One of the biggest achievements of this module was successful yeast-mediated induction of blood agglutination. Yeast cells (transformed EBY100 cells) used in this experiment were displaying scFv against the Human Antigen A (HuA). Yeast cells that served as a negative control were the exactly same cells (EBY100), but without anti-HuA display plasmid. Donor of the blood had A+ blood group. Our modified yeast cells could therefore interact with the antigen A on the surface of the red blood cells. The experiment proved capability of the modified yeast cells to agglutinate blood. This reaction should be at the very end of the signal transduction pathway and formation of blood clumps in a blood sample should indicate the presence of the particular cancer cells.

The master experiment

Module 3 - Master experiment results show modest activation in mixed cultures with induced location tag display. Two repeated experiments were performed and compared to pure cultures. Signaling pathway activity in mixed cultures was greater than the linear combination of activities measured in the pure cultures.

Influence of the relative position of the yeast cells to each other on the pheromone pathway signal transduction was examined in our last experiment. Two different yeast strains were used. The first type displayed Anti-EpCAM scFvs on its surface and also produced wild-type mating pheromones after the induction with copper sulfate solution. The second type displayed EpCAM proteins on its surface and also had a reporter plasmid that could react to concentrations of wild-type mating pheromone in the environment by GFP production. In other words, fluorescence was dependent on the concentration of wild-type mating pheromone in the proximity of the reporter yeast cell.
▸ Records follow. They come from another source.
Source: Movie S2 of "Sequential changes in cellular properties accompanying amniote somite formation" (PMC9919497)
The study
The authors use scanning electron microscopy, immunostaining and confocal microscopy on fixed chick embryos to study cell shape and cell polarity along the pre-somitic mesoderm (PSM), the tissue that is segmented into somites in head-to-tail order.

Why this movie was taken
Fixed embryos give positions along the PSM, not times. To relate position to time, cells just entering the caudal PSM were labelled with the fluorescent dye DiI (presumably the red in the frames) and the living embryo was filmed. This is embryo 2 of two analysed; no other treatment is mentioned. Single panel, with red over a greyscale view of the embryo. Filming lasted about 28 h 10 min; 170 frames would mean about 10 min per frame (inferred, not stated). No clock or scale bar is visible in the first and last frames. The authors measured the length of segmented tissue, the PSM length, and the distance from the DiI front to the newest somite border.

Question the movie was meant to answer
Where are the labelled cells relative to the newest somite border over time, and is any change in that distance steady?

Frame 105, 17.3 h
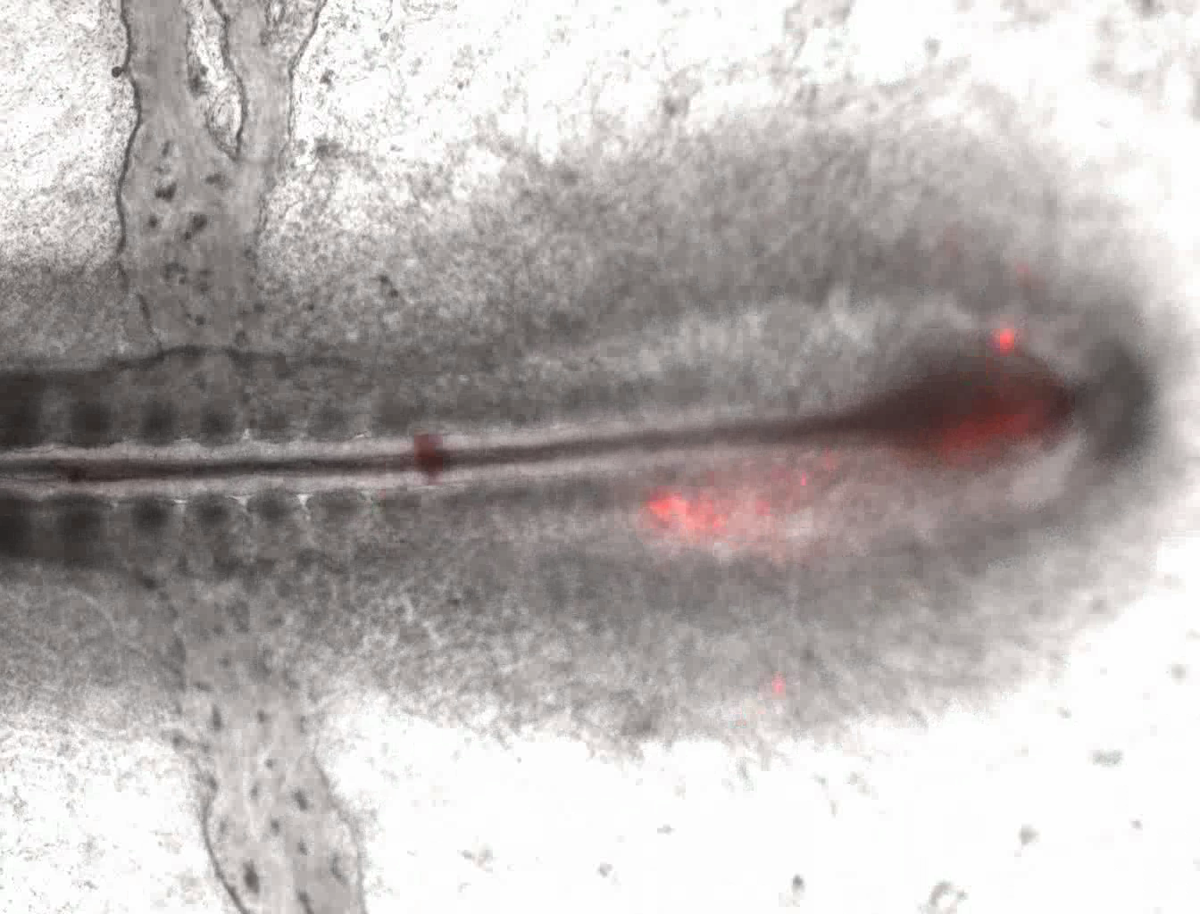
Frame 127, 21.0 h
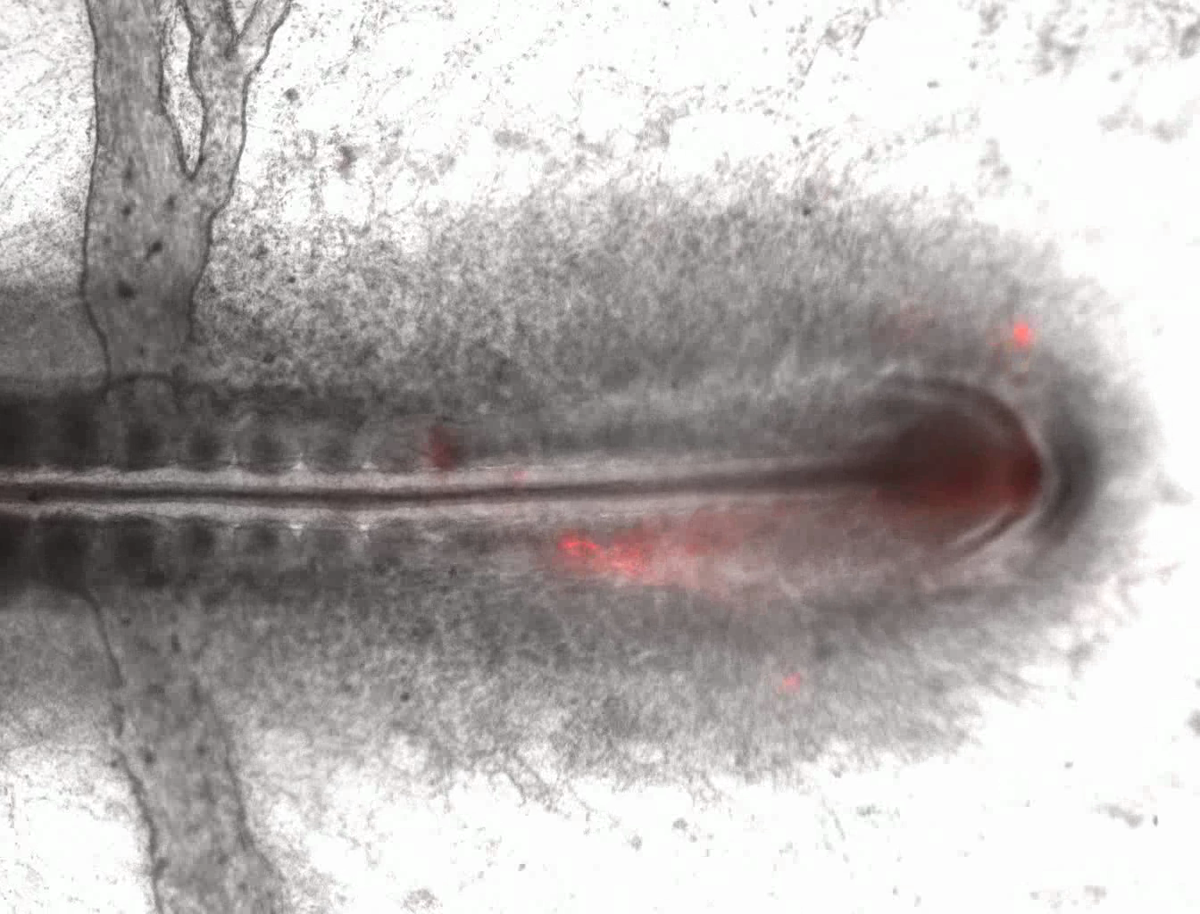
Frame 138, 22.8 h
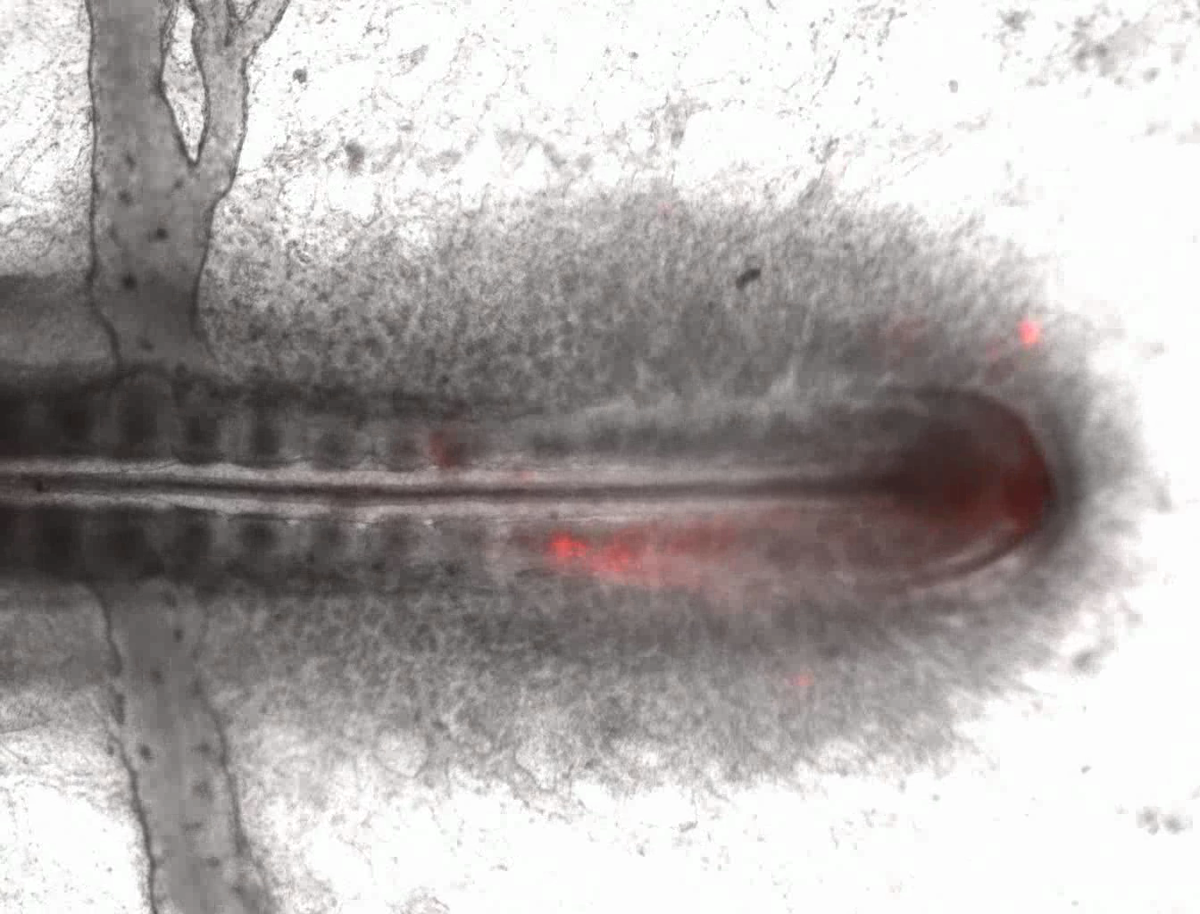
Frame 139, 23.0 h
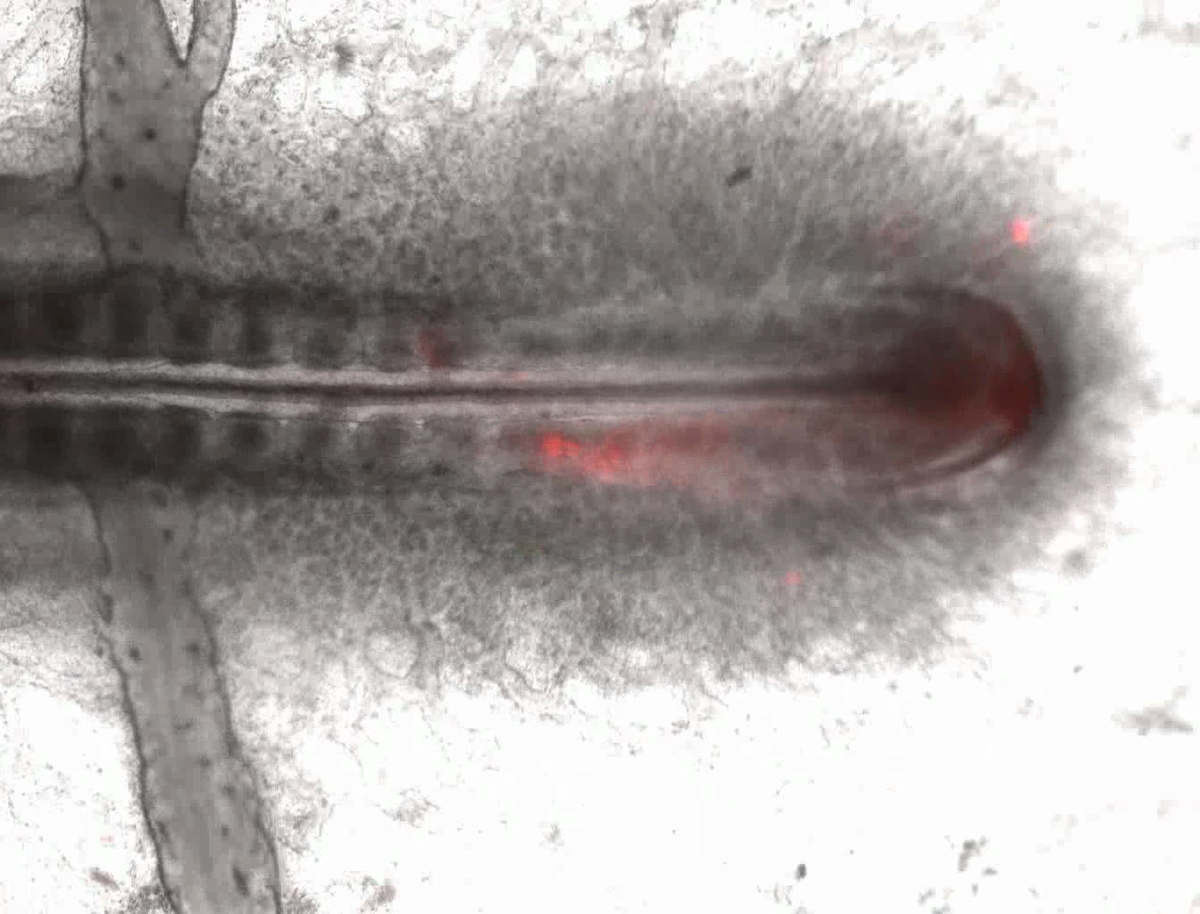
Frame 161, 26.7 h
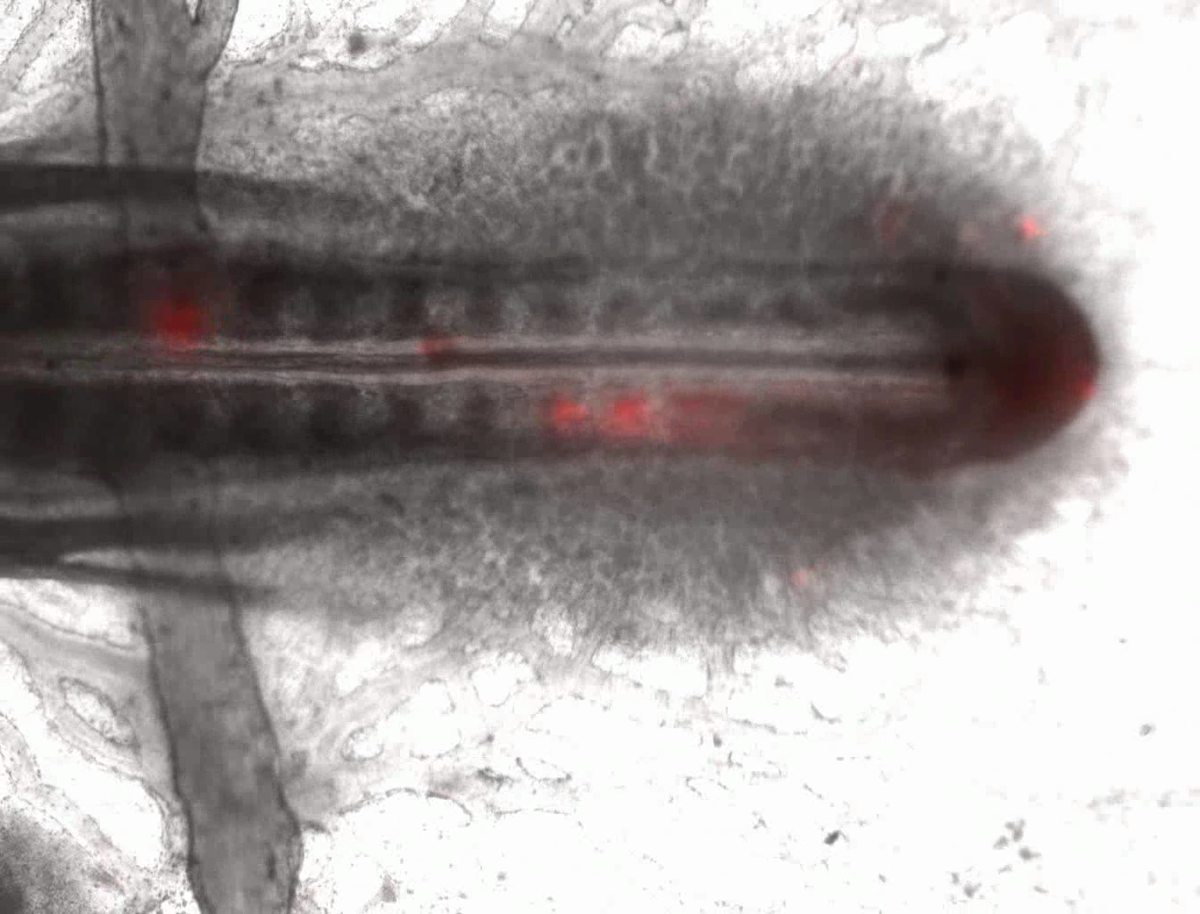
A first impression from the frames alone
The DiI front creeps headward by up to about one somite length while the trunk and stuck landmarks stay put. Seen: between about 19.2 and 24.8 h the transverse vessels, midline speck and stuck patch barely move, yet the DiI front closes much of its distance to the patch. By eye on the contact sheets this is nearly one somite length. Tracking of individual somites is less secure. The notes treat the approach as borders advancing over passive cells. If this is real, part of the closure comes from the label moving headward within the tissue. Inference: the anterior PSM may compact lengthwise as it epithelialises, labelled cells may move forward relative to the axis, or faint leading cells may become visible after refocusing at 17.3 h. Each would change how DiI distance is converted into time.

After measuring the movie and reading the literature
Dye creep is shared in part by somites
In one filmed chick embryo the dyed cells drift headward past marks that barely move, but neighbouring somites drift the same way, so the dye gains at most about a third of a somite on the best-tracked ones, and in a second embryo it gains nothing.

Limits first. The tests that would settle this, sparse label in 3D and marked neural tube, notochord and somites, cannot be run on these films. Embryo 2 is one embryo with one label, and one landmark, the vessel, speaks against a simple answer.

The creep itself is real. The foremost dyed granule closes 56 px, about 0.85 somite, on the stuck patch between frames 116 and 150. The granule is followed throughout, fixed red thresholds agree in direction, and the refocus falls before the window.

This experiment confirmed that the fluorescence of the reporter type yeast cells is indeed dependent on the activation with a mating pheromone. It also suggested that clumping dependent on the expression of complementary proteins helps this activation. Yeast cells with a reciprocal affinity for each other should stay close, and thus the frequency and intensity of the signal should increase. We observed this exact mechanism that was dependent on the display of complementary proteins on the yeast cell surface. Yeast cells that were unable to bind each other showed a decreased intensity of fluorescence.

References

1. ↑ Zhao, H.,Shen, Z.-M., Kahn, P. C. and Lipke, P. N. (2001). Interaction of α-Agglutinin and a-Agglutinin, Saccharomyces cerevisiae Sexual Cell Adhesion Molecules. Journal of Bacteriology, 183(9), 2874–2880. doi:10.1128/JB.183.9.2874-2880.2001
2. ↑ Lipke, P. N. and Kurjan, J. (1992). Sexual agglutination in budding yeasts: structure, function, and regulation of adhesion glycoproteins. Microbiology and Molecular Biology Reviews, 56(1), 180-194.
3. ↑ Boder, E. T. and Wittrup, K. D. (1997). Yeast surface display for screening combinatorial polypeptide libraries. Nature Biotechnology, 15, 553-557. doi:10.1038/nbt0697-553
4. ↑ Baird, C. et al. (2012). Yeast Display scFv Antibody Library User’s Manual. Richland, WA: Pacific Northwest National Laboratory.
5. ↑ Wasilenko, J. L. et al. (2010). Cell Surface Display of Highly Pathogenic Avian Influenza Virus Hemagglutinin on the Surface of Pichia Pastoris Cells Using alpha-Agglutinin for Production of Oral Vaccines. Biotechnology Progress, 26(2), 542-547. doi:10.1002/btpr.343.